New building on Cedar Hills Boulevard triples available space in anticipation of 50 percent more patients; grand-opening ceremonies scheduled Aug. 10 and 11

TIMES PHOTO: PETER WONG - Virginia Garcia Memorial Foundation opens a larger wellness clinic at Cedar Hills Crossing in Beaverton. Opening ceremonies are scheduled Aug. 10-11.Cornelius-based Virginia Garcia Memorial Foundation has opened a new primary clinic in Beaverton.

The new 36,000-square-foot clinic at 2725 S.W. Cedar Hills Blvd. began operation on Monday, July 23. The clinic is is three times the size of an old Virginia Garcia clinic to the south. It will enable the staff to see 50 percent more patients than the 12,000 now served annually.

Normal hours are 8 a.m. to 7 p.m. Monday through Friday.

Grand-opening celebrations are scheduled Aug. 10 and 11.

U.S. Rep. Suzanne Bonamici, D-Ore., will be the keynote speaker at the Aug. 10 ceremony.
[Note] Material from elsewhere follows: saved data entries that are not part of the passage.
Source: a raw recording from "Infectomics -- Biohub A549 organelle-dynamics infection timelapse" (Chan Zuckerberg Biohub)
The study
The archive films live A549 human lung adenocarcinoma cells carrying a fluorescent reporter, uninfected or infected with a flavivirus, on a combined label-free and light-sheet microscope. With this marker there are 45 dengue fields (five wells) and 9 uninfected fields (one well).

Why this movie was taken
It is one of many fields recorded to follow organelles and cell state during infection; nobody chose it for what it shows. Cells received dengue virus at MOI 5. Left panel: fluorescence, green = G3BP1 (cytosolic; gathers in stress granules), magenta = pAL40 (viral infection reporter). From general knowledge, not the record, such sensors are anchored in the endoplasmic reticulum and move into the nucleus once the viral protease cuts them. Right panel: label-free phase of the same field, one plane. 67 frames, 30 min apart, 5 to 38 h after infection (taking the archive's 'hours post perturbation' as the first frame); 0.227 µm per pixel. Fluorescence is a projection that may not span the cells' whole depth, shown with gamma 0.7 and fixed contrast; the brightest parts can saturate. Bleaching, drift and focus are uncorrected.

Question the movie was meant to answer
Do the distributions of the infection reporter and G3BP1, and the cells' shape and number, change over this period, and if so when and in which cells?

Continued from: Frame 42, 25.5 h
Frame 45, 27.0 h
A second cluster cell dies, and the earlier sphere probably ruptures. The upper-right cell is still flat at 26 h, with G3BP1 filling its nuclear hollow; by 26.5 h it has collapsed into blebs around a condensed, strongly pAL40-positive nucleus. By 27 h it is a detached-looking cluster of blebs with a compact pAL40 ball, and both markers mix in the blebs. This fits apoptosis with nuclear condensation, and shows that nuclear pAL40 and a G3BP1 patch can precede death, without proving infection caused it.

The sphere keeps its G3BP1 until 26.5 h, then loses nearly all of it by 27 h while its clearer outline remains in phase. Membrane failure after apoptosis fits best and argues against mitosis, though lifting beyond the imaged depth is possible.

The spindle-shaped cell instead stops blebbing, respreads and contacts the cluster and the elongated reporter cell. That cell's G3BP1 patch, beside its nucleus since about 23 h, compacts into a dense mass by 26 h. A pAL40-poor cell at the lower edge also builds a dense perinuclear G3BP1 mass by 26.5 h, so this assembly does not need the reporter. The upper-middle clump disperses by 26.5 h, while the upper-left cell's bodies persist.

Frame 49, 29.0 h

The foundation plans a CAREnival open to the public from noon to 4 p.m. Aug. 11. Dental sealants, free immunizations and sports physicals will be offered — they are on a first-come, first-served basis — and the Lions Club will sponsor vision tests. The event will offer other health screenings, such as blood pressure checks.

There will be a balloon artist, face painting, live entertainment and music. Tualatin Hills Park and Recreation District will bring its RecMobile and Bouncy House.
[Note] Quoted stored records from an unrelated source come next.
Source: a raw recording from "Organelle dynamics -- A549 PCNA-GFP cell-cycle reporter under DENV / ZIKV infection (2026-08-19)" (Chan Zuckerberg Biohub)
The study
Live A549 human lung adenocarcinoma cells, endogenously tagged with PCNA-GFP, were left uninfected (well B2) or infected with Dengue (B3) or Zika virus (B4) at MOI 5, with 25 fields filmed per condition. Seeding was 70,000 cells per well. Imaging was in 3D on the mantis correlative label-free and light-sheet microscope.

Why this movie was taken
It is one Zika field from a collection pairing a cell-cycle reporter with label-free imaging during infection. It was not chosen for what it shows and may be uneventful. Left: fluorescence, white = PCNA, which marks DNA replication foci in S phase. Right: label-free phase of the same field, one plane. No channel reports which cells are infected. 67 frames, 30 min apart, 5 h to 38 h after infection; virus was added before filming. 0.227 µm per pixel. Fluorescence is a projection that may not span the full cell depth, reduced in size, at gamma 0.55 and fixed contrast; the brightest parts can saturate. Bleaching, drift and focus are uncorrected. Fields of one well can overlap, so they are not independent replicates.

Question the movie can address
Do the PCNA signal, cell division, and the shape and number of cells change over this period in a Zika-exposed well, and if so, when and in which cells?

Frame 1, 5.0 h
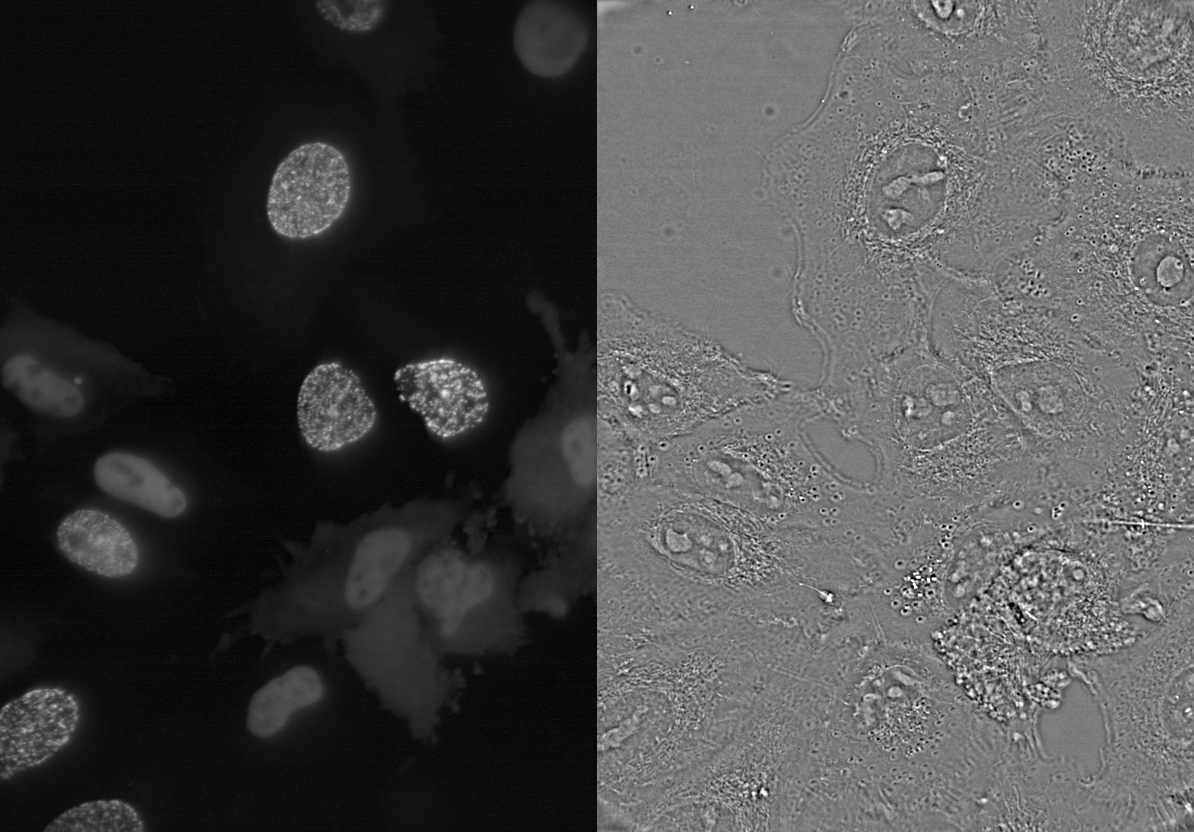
These A549 cells are lung epithelial cancer cells that divide asynchronously, and their endogenous PCNA-GFP reports where each one is in the cell cycle. PCNA is the ring-shaped clamp that holds DNA polymerases on the template. It spreads through the nucleoplasm in G1 and G2 and gathers at active replication sites in S phase. Zika virus copies its RNA on ER membranes in the cytoplasm and does not need this machinery, but in other cell types infection can disturb S phase, division and survival. The movie can test whether that happens here, although nothing marks which cells are infected.

At 5 h the population is still replicating DNA: about half of the visible nuclei carry PCNA foci and the rest are diffuse. Of the two neighbouring S-phase nuclei, one has fine, scattered foci, suggesting earlier S phase, while the other has coarser foci, many along its rim, as in mid S phase. PCNA is excluded from nucleoli, which phase shows as prominent bodies. Most cells are flat and spread beside an open gap. A few also hold PCNA in the cytoplasm, and a densely granular cell lies among them; it may be stressed, but this early that cannot be assigned to virus. No cell is clearly in mitosis.

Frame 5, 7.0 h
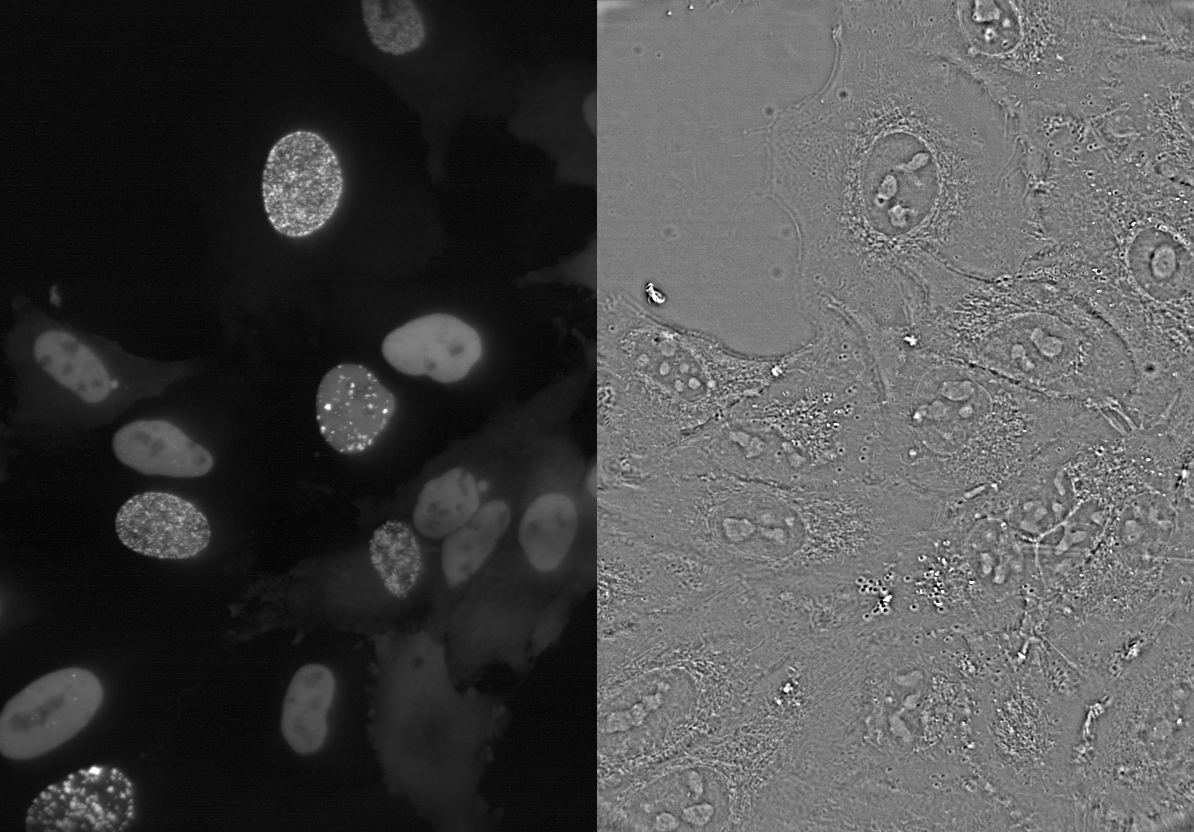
Replication is finishing on schedule in several cells, so virus exposure has not visibly halted S phase here. As the last, mostly heterochromatic DNA is copied, PCNA gathers into fewer, larger foci and then disperses. The coarser neighbour coarsens further by 5.5 h, keeps only a few foci at 6 h and is diffuse by 7 h, consistent with G2. Its finer-patterned partner follows about an hour later, with sparse bright foci left at 7 h, and a third nucleus also goes diffuse.

Entry into S phase continues too: in the cluster, a nucleus with cytoplasmic PCNA switches from diffuse to focal between 6 and 6.5 h, probably as clamps load at firing origins.

One cell rounds up at 5.5 h on retraction fibres, probably in mitosis; by 6 h a respread cell there has a dim nucleus and cytoplasmic PCNA, probably a daughter. The granular cell resolves into two adjacent nuclei and flattens, so it has probably just divided. Beside it, a PCNA-filled sheet with no visible nucleus spreads from the same granular mass, so that division may have put both nuclei on one side and left an anucleate fragment.

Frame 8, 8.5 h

NW Natural and Reser's Fine Foods will offer hot dogs.

Ground was broken for the building on Nov. 14, 2016.

For Serena Cruz, the foundation's executive director, the new clinic will be a big change from what the staff has been used to. When the old clinic opened in 2004, it served 3,000 patients.

"If I could do cartwheels, I would have done cartwheels in that (new) space," said Cruz, a former Multnomah County commissioner.

"It's almost too big. After being squashed for so long, I think it's going to take them a little time to realize they can breathe. People who have been functioning in the dark with little elbow room now have light."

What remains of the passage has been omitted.